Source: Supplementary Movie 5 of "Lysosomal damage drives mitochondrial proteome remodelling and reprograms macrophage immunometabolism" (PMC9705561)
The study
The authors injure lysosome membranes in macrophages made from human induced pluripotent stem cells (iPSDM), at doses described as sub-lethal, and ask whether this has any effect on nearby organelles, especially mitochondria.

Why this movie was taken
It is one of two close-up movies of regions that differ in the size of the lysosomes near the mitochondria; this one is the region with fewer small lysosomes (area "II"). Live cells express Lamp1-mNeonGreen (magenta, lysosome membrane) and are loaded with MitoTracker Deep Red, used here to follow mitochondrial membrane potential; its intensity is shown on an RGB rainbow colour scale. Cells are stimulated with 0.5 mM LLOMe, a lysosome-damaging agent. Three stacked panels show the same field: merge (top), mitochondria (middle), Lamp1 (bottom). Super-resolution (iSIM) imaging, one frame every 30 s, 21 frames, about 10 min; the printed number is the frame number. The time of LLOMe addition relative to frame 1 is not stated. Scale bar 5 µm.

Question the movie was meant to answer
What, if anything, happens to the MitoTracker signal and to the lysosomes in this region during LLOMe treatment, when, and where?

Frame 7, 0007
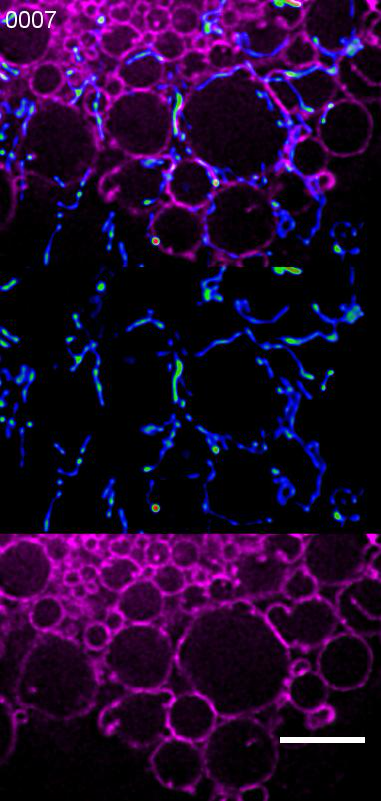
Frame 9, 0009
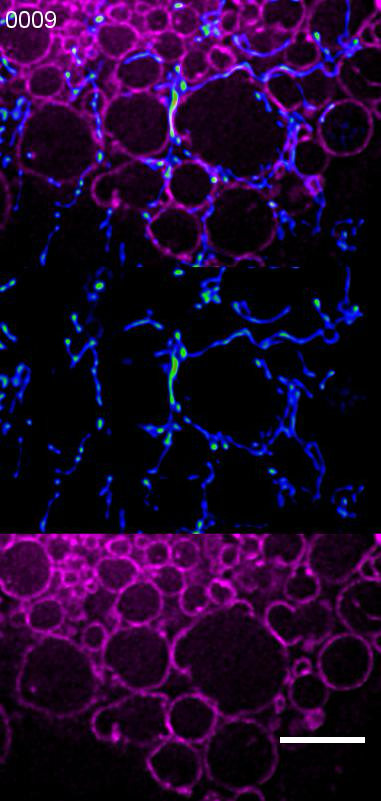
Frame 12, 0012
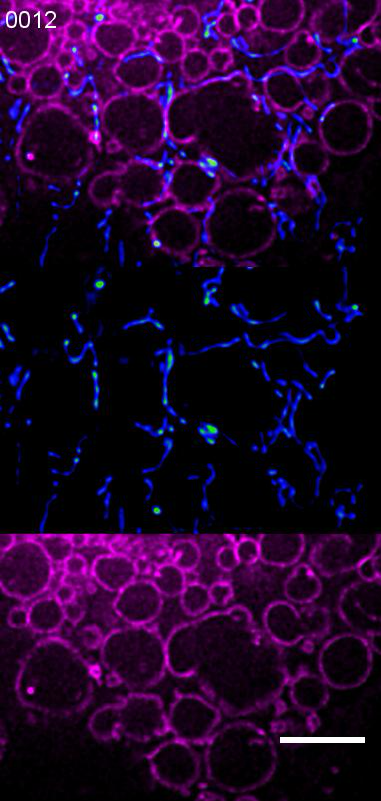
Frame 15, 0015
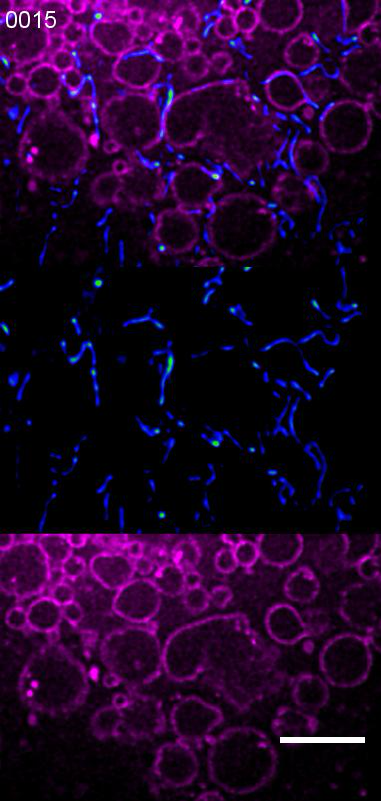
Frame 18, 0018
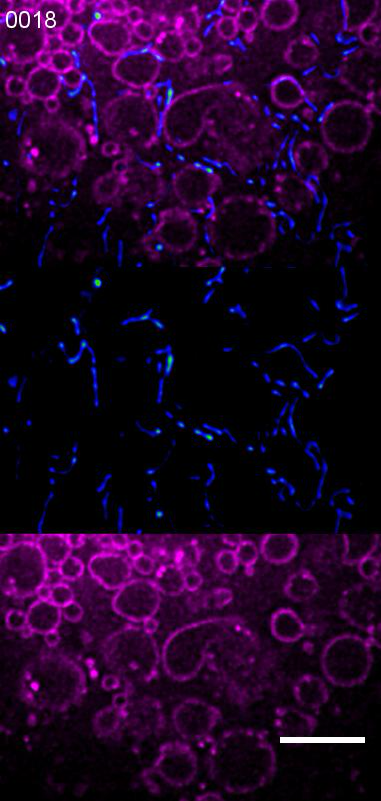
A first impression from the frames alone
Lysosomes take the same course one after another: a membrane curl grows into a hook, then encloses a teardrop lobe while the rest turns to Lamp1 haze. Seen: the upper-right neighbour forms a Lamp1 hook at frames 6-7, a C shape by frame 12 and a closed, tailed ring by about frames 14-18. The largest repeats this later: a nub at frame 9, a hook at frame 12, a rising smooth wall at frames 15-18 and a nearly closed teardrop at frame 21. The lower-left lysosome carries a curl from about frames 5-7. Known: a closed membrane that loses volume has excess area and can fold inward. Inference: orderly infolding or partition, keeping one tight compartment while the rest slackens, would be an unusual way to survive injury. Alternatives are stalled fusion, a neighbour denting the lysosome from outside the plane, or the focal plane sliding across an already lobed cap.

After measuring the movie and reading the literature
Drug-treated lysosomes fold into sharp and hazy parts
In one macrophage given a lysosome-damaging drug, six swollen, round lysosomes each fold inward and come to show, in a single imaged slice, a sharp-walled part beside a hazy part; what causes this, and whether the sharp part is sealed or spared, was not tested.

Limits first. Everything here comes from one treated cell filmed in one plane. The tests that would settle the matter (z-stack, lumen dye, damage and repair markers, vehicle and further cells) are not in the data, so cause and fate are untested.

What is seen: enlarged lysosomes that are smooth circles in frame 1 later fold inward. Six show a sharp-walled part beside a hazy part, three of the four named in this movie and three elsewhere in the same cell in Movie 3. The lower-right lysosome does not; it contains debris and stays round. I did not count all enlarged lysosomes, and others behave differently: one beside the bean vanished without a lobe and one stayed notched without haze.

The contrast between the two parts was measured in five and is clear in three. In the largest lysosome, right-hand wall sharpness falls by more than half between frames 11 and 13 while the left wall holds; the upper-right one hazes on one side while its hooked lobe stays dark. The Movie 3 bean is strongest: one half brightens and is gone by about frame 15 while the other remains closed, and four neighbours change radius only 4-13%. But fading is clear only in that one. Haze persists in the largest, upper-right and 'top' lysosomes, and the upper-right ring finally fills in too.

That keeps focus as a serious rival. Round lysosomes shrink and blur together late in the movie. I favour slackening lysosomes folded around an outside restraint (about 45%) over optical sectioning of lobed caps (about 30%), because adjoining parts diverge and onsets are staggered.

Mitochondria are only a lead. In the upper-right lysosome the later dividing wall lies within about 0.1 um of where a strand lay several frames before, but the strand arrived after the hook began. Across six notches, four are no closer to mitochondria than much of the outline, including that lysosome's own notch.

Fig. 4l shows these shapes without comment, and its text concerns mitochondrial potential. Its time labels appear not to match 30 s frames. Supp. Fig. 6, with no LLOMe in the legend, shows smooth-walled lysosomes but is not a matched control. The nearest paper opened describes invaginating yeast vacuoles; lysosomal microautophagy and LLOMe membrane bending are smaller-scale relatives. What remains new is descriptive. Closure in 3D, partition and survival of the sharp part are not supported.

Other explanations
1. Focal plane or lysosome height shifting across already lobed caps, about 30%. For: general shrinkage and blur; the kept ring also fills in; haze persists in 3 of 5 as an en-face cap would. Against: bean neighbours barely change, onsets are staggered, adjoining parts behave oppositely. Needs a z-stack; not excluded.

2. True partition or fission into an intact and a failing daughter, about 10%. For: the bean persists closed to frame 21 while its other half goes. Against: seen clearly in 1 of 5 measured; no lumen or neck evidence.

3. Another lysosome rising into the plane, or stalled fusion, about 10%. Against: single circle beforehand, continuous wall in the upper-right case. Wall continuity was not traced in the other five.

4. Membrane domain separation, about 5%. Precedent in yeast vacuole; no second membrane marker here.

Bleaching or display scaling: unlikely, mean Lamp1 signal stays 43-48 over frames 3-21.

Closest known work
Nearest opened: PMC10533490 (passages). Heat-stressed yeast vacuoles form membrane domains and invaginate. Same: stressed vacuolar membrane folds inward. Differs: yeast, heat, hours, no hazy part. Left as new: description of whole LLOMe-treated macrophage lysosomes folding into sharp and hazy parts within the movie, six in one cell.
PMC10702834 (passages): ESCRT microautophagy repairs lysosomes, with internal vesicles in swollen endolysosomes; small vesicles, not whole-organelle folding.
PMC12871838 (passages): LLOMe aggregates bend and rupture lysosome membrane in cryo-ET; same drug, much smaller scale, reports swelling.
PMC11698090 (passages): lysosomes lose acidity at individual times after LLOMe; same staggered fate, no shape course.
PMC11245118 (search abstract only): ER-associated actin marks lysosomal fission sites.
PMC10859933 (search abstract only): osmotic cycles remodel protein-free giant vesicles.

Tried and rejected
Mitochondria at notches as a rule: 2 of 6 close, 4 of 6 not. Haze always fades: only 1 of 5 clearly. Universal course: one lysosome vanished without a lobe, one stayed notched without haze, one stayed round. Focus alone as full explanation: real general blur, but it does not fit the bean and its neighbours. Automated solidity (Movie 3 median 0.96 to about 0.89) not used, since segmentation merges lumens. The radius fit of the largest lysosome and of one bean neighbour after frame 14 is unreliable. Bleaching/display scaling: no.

====

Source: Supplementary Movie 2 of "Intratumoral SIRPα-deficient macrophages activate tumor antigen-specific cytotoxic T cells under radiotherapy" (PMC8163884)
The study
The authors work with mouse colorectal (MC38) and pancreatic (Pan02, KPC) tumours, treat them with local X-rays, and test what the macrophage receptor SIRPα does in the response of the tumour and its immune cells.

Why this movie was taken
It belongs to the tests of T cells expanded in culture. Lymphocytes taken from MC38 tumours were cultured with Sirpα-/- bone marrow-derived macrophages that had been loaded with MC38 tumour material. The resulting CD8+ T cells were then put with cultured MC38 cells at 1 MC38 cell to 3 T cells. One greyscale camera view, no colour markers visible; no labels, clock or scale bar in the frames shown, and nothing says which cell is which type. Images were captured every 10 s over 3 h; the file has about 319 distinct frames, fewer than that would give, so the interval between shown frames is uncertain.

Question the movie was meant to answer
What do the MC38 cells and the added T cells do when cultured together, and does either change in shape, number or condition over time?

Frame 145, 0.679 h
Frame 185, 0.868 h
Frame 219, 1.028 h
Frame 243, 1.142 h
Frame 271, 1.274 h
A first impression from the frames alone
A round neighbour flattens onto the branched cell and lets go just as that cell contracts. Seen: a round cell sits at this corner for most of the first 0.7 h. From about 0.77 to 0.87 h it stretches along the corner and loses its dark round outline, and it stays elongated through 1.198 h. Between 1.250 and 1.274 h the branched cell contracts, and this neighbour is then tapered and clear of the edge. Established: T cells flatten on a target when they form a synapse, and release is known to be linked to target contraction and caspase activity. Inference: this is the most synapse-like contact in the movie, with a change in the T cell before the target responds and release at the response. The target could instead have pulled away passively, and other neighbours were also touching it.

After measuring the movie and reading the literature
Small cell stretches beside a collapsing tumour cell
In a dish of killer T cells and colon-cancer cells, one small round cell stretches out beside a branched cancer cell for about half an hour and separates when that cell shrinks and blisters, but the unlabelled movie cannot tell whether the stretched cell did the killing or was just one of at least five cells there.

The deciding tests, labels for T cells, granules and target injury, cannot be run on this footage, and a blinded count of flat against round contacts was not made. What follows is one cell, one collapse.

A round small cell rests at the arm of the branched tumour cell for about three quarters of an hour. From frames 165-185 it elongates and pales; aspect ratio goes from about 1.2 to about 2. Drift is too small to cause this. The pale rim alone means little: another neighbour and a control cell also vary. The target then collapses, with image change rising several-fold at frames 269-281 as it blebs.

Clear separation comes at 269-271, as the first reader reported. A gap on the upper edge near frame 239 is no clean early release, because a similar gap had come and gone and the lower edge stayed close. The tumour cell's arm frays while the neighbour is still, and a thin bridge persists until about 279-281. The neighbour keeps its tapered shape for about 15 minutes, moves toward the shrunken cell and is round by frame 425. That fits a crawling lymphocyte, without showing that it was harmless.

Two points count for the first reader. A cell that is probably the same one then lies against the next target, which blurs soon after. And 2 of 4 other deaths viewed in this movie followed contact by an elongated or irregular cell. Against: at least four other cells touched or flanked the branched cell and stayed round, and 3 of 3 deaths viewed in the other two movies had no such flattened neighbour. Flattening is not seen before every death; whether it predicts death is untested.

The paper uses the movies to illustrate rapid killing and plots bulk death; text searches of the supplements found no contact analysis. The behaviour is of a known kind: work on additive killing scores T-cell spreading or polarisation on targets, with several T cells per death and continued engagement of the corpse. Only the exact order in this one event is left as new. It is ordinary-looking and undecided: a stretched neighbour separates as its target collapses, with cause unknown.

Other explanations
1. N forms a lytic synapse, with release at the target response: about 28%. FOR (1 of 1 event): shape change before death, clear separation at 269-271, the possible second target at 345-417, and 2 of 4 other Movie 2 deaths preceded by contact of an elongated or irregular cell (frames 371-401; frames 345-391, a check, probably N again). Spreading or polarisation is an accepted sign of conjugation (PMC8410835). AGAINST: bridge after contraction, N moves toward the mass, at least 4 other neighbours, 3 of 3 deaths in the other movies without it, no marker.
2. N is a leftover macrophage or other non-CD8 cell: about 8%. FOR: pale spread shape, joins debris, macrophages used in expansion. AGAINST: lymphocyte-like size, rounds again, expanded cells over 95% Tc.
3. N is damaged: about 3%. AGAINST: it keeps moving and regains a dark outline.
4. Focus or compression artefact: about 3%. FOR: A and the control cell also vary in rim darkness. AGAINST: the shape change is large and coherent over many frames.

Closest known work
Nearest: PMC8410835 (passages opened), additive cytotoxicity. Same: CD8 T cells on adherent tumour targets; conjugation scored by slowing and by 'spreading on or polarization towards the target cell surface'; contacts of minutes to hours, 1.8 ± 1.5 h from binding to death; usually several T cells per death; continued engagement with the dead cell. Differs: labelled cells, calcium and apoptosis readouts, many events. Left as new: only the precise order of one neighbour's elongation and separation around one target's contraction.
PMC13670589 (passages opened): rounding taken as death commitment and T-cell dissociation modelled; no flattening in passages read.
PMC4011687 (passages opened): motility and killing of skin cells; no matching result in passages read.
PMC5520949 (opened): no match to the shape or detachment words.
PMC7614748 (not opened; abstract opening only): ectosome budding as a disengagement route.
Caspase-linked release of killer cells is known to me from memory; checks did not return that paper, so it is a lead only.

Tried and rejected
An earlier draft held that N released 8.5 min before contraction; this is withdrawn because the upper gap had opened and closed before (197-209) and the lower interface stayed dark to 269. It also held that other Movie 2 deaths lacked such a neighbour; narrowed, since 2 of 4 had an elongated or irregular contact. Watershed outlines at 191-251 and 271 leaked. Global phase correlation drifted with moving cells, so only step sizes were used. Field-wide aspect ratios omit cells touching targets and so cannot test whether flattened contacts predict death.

====

WHAT IS NEEDED:
Working through the records, find each line containing the word "number" and copy it.

YOUR RESPONSE:
It is one of two close-up movies of regions that differ in the size of the lysosomes near the mitochondria; this one is the region with fewer small lysosomes (area "II"). Live cells express Lamp1-mNeonGreen (magenta, lysosome membrane) and are loaded with MitoTracker Deep Red, used here to follow mitochondrial membrane potential; its intensity is shown on an RGB rainbow colour scale. Cells are stimulated with 0.5 mM LLOMe, a lysosome-damaging agent. Three stacked panels show the same field: merge (top), mitochondria (middle), Lamp1 (bottom). Super-resolution (iSIM) imaging, one frame every 30 s, 21 frames, about 10 min; the printed number is the frame number. The time of LLOMe addition relative to frame 1 is not stated. Scale bar 5 µm.
What do the MC38 cells and the added T cells do when cultured together, and does either change in shape, number or condition over time?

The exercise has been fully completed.